# Problem description:
Retype exactly the lines that run from the start of the data to the line holding "Why this movie was taken", including both, and only those.
━━━ Information
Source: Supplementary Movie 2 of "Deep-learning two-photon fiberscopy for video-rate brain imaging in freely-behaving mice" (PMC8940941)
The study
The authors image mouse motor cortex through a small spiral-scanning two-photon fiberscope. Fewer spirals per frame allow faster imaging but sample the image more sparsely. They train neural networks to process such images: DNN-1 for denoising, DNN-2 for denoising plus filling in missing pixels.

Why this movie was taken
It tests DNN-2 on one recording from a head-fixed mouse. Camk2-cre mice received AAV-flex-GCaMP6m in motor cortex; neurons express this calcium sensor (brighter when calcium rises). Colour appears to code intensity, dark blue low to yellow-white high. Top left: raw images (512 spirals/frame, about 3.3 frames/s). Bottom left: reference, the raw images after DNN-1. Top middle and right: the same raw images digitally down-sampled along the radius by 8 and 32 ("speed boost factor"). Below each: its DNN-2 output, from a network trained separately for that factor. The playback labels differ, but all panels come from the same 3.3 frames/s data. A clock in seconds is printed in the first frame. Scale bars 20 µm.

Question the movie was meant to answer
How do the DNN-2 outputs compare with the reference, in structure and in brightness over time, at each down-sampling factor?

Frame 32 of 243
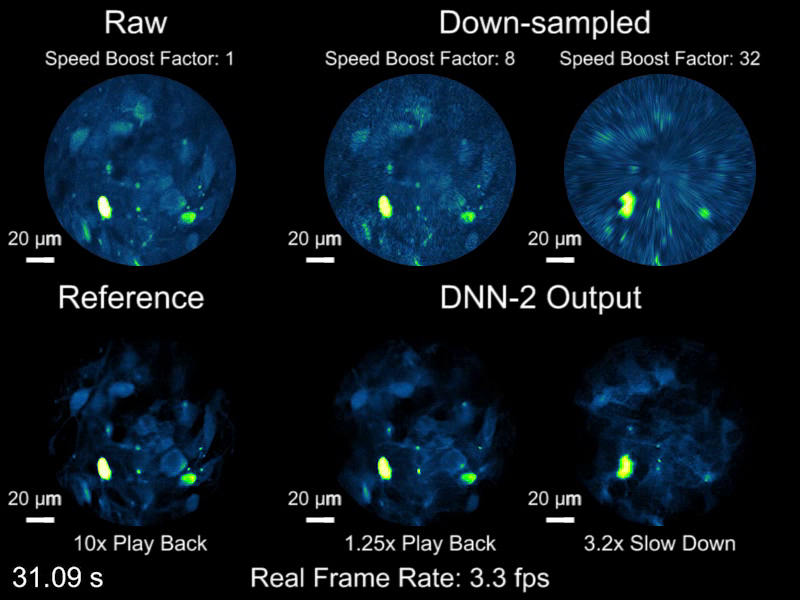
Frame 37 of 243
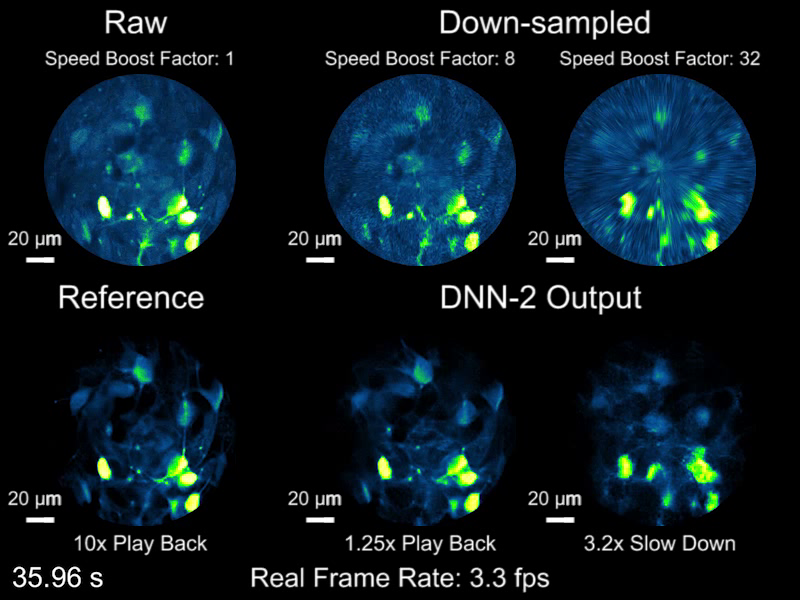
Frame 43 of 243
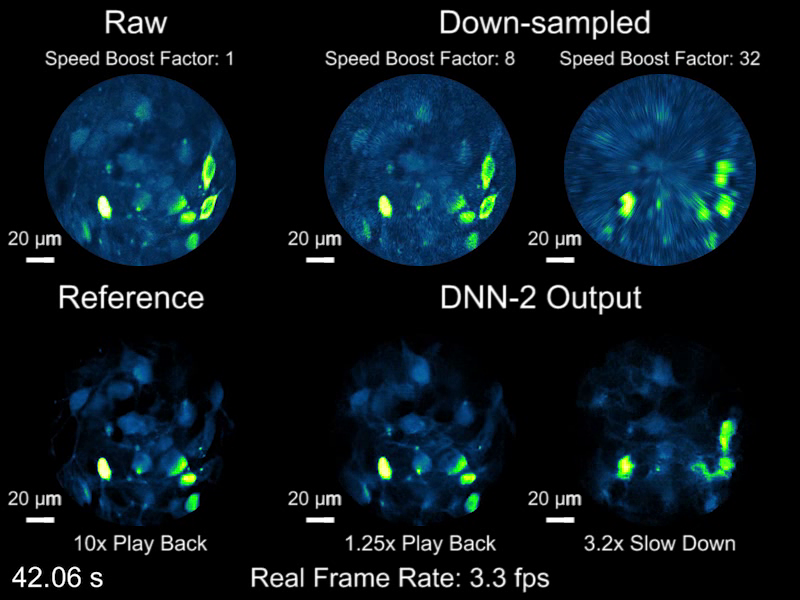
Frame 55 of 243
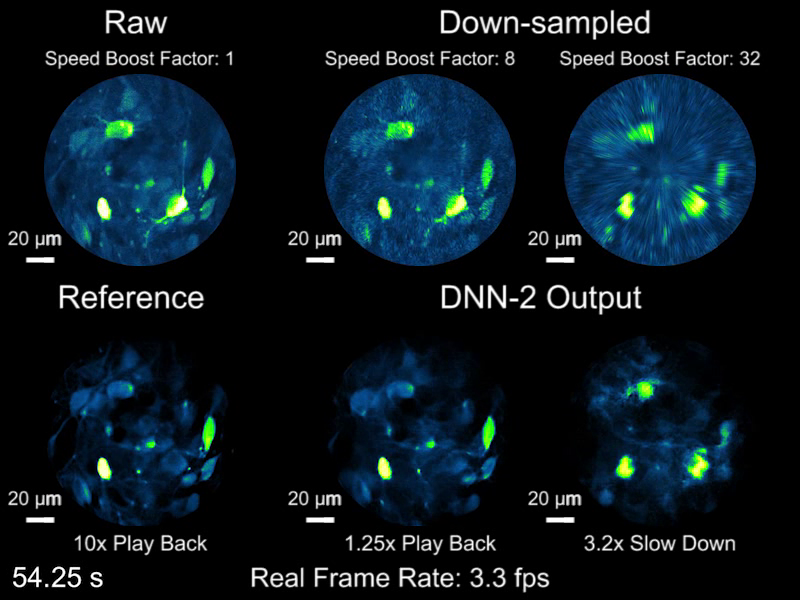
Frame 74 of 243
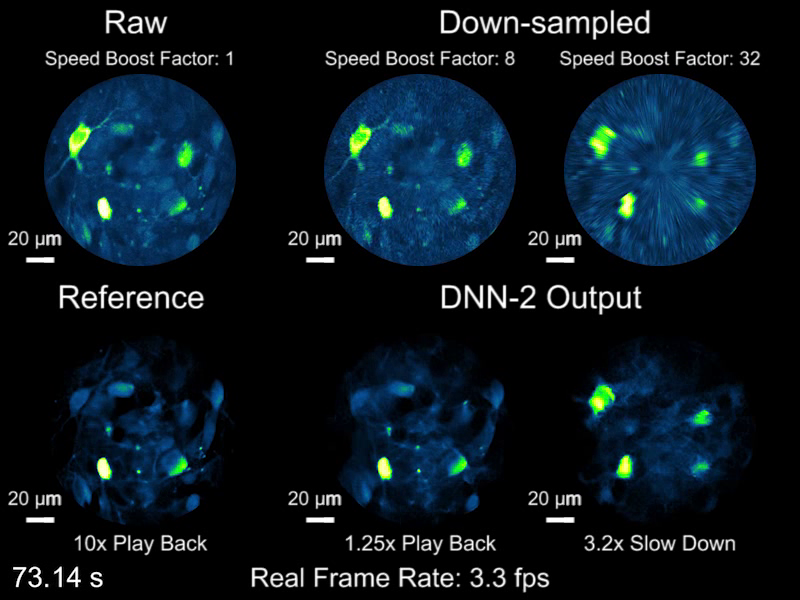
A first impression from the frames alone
A branching process is active without the nearby soma, and silent when that soma fires with its own dendrites. The branches light near 21, 36, 118, 155 and 213 s. At 118 and 213 s the touching soma does not newly fire. At 54 and 126 s it fires with its vertical and oblique processes while the branches stay dark. They therefore behave as a separate compartment. They may belong to an out-of-plane neuron, or may carry local dendritic calcium events; the movie cannot separate these.

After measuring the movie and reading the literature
Lone active branches probably belong to another, blurred neuron
In one recording, thin branches that flashed five times independently of a bright nearby nerve cell are probably the arms of another nerve cell slightly out of focus, since a faint patch of the same shape appears beside them in all five flashes.

What cannot be tested comes first: there is no z-stack or tracing, so who owns these branches is inferred. It concerns one branch system in one field.

The first reader saw thin branches near the lower edge light without the bright lower-right soma (S), and stay dark when S fired with its dendrites. The pixels agree. The node and its tail have five onsets, at frames 21, 37, 118, 154 and 213. S has eight others; none of the five coincides, though chance would give only 0.5. Better evidence is that the node stays flat in eight of eight S events, and that changes correlate 0.91 between node and tail but 0.09 between node and S. Drift is at most 0.3 px and the signal is in the raw panel. The node does not touch S: it lies about 40 µm away, with S's dendrite passing close by. At 37, S was already bright, so only the onsets separate them.

The reader left open an out-of-plane neuron or local dendritic events. The movie favours the first. What brightens in all five events is one connected figure: a diffuse patch with arms running down, right and up. A haze pattern learned from four events recognises the fifth better than any of 213 other frames, five times of five. That is what a pyramidal cell cut slightly off its centre would look like.

Several measurements weaken this. Another cell, N, overlaps the haze and fires without the branches near 1, 65, 174 and 185, and its pattern resembles the haze (r 0.43); a further source lights the area at 228. By amplitude alone, 1-6 unrelated frames match or beat each event. Single-event fits are poor, and a simple detector caught the haze in two of five. After fitting N alongside, four of five held-out events still exceed every other frame and the fifth all but one. So the haze is real and goes with the branches; that it is a soma remains inference, and a silent soma with blurred active dendrites is possible.

The source paper partly shows this. Supplementary Fig. 6 appears to be this field, and the authors' segmentation outlines the node-and-tail as a component separate from S, with a body above it matching N. No trace or comment is given. Papers already warn that other labelled cells mimic local dendritic signals (PMC6974354; PMC8815790), and in motor cortex independent dendritic events are rare (PMC6821494). Real observation, ordinary explanation. A caution for users: the reference panel trails the raw panel by several frames.

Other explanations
1. Local dendritic events in an out-of-plane neuron whose soma stays silent, the haze being blurred dendrites: about 11%. For: haze faint and not cleanly soma-shaped. Against: haze and arms in several directions light together in 5 of 5, as a whole-cell event would.
2. The branches belong to neighbour N: about 4%. For: it overlaps the haze; B2 rises slightly at 174 (21 units). Against: at N events B2 and B3 barely change, and N's fitted share in the five branch events is 0.00-0.12 against 0.98-1.49 at 65, 174 and 185.
3. Local events in a branch of S: about 2%. For: S's dendrite passes close to the node. Against: 0 of 5 onsets shared, no lit path from S.
4. Dendrite of the ring-shaped soma: about 1%. It coincides at 154 but no ring soma is seen at 21, 118 or 213.
5. Artefact (drift, display, scatter): about 2%. Drift is at most 0.3 px, the signal is in the raw panel, and 8 of 8 larger S events leave B2 flat.

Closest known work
Nearest: PMC6974354 (opened): states that axons or dendrites of other labelled neurons can produce apparent local signals in single dendrites, and excludes overlapping ROIs. Same pitfall; V1 layer 5, sparse labelling, cells reconstructed. Nothing of principle is left as new here, only one more example.
PMC6821494 (opened): mouse motor cortex; most dendritic transients coincide with global events, independent ones rare. Supports the ordinary reading; single cells were imaged with their soma or trunk.
PMC8815790 (opened): false transients from laterally or axially adjacent neurons and dendrites; an unmixing method.
PMC6664352 (opened): review; putative branch-specific signals may be global events when the trunk is unseen.
PMC8940941 (source, opened): Supplementary Fig. 6 outlines the node-and-tail as its own component.

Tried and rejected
R+G+B as intensity is not monotone in green; redone with R+G. Zero-lag correlation seeded on B1 failed through baseline drift. Single-event Gaussian fits of the haze were unreliable. Haze ROIs were not specific: neighbour N and a source at 228 light them, so pattern matching and a two-component fit replaced them. The first Movie 1 event list included the clock; with it cropped, process A has 5 onsets (80, 95, 102, 165, 272), but its median map mixes several cells, so ownership was not decided.
━━━━━━
# Exercise response:
Source: Supplementary Movie 2 of "Deep-learning two-photon fiberscopy for video-rate brain imaging in freely-behaving mice" (PMC8940941)
The study
The authors image mouse motor cortex through a small spiral-scanning two-photon fiberscope. Fewer spirals per frame allow faster imaging but sample the image more sparsely. They train neural networks to process such images: DNN-1 for denoising, DNN-2 for denoising plus filling in missing pixels.

Why this movie was taken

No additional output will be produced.